On an Outer Hebridean island, two postal workers struggle with an epic task: to sort the world's lost mail. When an unexpected package arrives, their private universe is torn open, revealing a double bass player, a Russian beauty, an abandoned baby, and a love story that might never find its ending. Through a 'professional' relationship so close that its complex undertones are never questioned, Paramour examines our need for stories, and how we use words both to communicate and to hide our real meanings.
Paramour was developed by Cassie Werber, Gilbert Taylor and designer Sophie Neil, through scratch nights and performances at the ROAR festival, The Blue Elephant Theatre, Camden People's Theatre Sprint Festival, the Pulse Festival and ultimately the Pleasance, Edinburgh.
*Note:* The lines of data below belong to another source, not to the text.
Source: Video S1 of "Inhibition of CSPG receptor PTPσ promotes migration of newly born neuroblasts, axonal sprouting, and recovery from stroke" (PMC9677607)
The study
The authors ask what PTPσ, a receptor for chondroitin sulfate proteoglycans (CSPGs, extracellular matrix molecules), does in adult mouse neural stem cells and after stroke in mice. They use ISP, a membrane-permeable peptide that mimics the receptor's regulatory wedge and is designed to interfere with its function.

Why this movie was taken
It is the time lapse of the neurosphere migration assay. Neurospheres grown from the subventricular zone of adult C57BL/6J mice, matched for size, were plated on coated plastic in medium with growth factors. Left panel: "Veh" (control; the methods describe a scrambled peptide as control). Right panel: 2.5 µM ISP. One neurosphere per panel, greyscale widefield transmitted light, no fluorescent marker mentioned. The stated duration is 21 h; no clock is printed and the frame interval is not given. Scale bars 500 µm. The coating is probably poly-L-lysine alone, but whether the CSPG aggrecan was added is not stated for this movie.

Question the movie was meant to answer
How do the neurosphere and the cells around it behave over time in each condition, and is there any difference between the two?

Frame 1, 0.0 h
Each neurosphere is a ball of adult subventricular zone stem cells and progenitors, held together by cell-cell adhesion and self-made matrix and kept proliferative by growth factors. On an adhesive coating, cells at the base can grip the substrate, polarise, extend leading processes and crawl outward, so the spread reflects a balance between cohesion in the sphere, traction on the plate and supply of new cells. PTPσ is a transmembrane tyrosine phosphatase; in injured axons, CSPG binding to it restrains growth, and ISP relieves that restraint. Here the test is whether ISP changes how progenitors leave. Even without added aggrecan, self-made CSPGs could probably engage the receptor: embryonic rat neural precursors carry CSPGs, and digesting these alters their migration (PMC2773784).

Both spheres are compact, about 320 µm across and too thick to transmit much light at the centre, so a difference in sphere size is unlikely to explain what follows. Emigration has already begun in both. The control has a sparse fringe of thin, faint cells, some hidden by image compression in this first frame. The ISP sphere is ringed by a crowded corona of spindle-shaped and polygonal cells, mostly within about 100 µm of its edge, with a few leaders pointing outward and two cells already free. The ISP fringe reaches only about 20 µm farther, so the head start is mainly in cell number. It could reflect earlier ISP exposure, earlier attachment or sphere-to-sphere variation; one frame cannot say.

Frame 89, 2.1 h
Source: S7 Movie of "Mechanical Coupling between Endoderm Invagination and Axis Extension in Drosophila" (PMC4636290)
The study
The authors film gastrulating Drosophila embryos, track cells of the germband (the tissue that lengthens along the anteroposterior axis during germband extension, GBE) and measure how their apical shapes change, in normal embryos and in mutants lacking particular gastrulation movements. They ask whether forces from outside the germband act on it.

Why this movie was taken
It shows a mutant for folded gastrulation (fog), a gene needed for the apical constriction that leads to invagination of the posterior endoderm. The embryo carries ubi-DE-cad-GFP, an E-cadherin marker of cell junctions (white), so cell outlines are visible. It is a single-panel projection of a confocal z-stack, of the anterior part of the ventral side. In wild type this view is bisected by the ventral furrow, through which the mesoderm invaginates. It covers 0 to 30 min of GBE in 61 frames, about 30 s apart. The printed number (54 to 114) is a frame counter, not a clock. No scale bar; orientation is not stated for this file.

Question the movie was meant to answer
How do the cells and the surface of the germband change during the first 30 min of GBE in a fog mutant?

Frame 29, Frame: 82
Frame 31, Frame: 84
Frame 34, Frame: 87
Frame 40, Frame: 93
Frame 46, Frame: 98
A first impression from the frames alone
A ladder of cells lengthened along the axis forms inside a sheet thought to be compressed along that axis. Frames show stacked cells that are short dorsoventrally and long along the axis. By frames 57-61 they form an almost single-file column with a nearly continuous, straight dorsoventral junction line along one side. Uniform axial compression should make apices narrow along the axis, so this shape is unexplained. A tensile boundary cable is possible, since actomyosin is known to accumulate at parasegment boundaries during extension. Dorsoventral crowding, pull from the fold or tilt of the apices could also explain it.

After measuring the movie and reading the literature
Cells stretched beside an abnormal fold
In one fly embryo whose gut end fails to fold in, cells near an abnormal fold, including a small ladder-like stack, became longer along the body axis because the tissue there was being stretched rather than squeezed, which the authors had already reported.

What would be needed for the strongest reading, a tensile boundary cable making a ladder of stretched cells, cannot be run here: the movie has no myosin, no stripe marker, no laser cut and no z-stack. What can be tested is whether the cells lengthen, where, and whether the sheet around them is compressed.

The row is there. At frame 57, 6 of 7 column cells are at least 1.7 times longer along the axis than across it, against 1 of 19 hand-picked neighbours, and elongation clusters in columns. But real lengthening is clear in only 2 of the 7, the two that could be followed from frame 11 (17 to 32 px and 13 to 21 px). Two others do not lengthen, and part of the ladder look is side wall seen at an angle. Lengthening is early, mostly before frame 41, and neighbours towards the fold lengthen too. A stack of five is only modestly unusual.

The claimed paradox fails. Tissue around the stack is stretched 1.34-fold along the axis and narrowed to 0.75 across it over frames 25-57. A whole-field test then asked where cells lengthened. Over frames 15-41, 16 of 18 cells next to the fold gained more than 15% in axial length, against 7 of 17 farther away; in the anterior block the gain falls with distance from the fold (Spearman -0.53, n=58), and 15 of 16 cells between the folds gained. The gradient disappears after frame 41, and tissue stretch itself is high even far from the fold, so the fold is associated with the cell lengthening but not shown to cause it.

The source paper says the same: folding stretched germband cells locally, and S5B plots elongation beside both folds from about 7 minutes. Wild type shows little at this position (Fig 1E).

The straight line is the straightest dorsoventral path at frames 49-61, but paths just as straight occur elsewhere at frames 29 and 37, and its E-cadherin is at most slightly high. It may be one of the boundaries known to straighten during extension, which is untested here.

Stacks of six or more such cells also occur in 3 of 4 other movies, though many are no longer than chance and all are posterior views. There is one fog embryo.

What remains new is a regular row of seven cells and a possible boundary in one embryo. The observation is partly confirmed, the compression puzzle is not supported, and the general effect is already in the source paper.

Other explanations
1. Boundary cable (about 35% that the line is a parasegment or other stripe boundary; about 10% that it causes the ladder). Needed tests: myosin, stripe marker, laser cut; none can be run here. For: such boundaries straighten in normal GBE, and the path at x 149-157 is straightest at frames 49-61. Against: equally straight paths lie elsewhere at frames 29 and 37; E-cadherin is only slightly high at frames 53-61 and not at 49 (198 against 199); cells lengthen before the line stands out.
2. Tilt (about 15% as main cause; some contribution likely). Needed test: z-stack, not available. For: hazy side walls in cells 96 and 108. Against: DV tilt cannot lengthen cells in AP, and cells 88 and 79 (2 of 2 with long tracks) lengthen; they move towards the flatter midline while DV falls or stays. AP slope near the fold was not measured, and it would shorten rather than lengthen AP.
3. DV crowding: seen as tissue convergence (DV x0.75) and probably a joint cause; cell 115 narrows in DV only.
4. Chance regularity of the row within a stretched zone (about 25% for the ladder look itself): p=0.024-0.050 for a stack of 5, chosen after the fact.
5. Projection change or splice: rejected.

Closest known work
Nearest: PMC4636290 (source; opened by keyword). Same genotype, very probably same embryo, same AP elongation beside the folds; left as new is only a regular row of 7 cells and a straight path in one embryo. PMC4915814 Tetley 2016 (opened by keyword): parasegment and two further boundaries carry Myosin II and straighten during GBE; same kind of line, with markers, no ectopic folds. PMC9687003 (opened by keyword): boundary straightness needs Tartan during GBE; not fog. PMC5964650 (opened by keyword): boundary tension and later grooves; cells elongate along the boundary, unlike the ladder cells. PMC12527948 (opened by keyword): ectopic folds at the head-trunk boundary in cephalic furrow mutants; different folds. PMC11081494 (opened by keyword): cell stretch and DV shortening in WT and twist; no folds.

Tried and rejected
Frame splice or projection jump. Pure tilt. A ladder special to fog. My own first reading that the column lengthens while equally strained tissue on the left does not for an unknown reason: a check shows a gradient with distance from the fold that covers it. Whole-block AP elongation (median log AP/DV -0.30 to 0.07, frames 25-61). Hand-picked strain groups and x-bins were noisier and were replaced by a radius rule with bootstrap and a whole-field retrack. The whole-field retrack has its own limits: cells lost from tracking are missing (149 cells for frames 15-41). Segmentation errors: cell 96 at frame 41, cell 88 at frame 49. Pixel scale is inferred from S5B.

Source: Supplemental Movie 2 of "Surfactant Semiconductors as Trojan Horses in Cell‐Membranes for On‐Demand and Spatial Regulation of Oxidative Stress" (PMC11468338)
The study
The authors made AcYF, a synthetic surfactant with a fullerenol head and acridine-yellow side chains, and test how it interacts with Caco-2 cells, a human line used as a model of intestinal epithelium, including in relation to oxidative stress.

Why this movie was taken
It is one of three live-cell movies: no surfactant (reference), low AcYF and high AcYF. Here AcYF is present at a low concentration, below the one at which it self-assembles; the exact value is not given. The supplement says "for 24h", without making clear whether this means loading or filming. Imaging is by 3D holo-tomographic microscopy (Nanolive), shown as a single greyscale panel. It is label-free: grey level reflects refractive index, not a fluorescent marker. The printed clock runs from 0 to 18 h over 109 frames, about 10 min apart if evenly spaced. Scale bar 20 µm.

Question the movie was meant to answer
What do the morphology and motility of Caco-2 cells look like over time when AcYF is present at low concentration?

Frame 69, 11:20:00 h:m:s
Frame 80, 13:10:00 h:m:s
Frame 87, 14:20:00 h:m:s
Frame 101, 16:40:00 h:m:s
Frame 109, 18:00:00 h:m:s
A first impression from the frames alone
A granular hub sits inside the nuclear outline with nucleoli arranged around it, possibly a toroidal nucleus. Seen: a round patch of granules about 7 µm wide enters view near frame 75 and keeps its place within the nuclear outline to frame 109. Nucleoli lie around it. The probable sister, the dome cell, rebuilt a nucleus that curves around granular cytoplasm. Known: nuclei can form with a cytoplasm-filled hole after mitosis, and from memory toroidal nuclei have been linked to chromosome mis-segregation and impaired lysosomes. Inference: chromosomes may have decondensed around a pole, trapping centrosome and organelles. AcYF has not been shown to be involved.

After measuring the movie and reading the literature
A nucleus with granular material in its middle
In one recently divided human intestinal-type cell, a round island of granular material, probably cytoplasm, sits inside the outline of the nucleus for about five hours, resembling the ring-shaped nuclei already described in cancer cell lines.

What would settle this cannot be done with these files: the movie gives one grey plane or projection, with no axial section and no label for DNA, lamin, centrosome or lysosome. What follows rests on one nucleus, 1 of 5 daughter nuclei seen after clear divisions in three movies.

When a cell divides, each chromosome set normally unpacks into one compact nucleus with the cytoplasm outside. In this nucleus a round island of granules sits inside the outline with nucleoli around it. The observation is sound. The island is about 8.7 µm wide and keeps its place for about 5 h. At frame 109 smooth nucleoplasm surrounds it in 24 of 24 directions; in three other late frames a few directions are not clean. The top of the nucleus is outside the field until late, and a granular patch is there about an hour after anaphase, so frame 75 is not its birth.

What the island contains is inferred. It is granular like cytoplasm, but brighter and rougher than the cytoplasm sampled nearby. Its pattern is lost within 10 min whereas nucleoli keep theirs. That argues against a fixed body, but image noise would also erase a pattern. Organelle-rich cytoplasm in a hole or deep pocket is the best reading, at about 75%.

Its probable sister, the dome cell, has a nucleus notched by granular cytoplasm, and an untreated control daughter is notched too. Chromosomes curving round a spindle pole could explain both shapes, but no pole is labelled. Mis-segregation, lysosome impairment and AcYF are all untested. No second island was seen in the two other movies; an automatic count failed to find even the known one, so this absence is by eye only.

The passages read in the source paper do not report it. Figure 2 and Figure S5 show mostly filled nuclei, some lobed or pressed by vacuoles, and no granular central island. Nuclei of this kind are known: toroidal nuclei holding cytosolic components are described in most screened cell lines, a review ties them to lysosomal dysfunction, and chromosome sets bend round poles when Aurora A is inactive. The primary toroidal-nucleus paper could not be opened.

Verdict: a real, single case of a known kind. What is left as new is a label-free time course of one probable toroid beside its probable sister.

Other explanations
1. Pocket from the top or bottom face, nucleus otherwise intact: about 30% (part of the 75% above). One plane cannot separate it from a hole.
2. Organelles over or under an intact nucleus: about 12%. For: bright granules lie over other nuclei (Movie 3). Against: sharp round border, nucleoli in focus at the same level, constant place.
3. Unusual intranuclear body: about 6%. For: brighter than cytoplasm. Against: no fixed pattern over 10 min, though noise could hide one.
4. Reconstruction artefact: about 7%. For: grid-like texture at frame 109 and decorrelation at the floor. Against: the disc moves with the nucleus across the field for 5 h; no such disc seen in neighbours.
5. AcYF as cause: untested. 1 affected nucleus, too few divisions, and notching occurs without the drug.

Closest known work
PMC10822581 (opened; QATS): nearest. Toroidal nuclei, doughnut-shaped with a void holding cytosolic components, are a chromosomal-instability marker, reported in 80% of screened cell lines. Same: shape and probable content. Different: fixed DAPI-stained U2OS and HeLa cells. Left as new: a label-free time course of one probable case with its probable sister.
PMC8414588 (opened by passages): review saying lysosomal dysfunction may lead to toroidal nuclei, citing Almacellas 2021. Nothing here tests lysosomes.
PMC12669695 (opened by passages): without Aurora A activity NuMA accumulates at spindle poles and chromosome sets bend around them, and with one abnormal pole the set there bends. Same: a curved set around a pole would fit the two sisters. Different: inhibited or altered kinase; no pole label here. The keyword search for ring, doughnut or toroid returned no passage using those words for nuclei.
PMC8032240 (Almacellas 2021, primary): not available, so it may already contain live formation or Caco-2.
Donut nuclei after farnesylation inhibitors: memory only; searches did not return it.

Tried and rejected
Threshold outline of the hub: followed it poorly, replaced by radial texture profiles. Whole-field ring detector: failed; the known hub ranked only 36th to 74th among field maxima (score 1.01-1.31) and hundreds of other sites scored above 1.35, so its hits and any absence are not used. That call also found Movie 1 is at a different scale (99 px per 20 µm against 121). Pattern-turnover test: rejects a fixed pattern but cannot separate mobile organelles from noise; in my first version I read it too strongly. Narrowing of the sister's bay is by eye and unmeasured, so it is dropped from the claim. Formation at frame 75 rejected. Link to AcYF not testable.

Along the way, the team worked with experienced directors Mike Alfreds, Jonathan Salisbury and Andrea Brooks.
Originally created with no budget whatsoever, Paramour eventually received a Research and Development grant from Arts Council, England. It toured to eastern England, and received acclaim from audiences and critics. A simple aesthetic - the entire set was constructed from lost letters - meant that the show was portable and metamorphic.
The show was inspired by our interest in stories, which we began to explore through writing letters to each other. We incorporated stories from Chekhov, from Chaucer, from the local paper. We found lost letters, old notes, faded photos. We collected objects. The music of Polish folk band Kroke provided us with inspiration, and featured in the performance.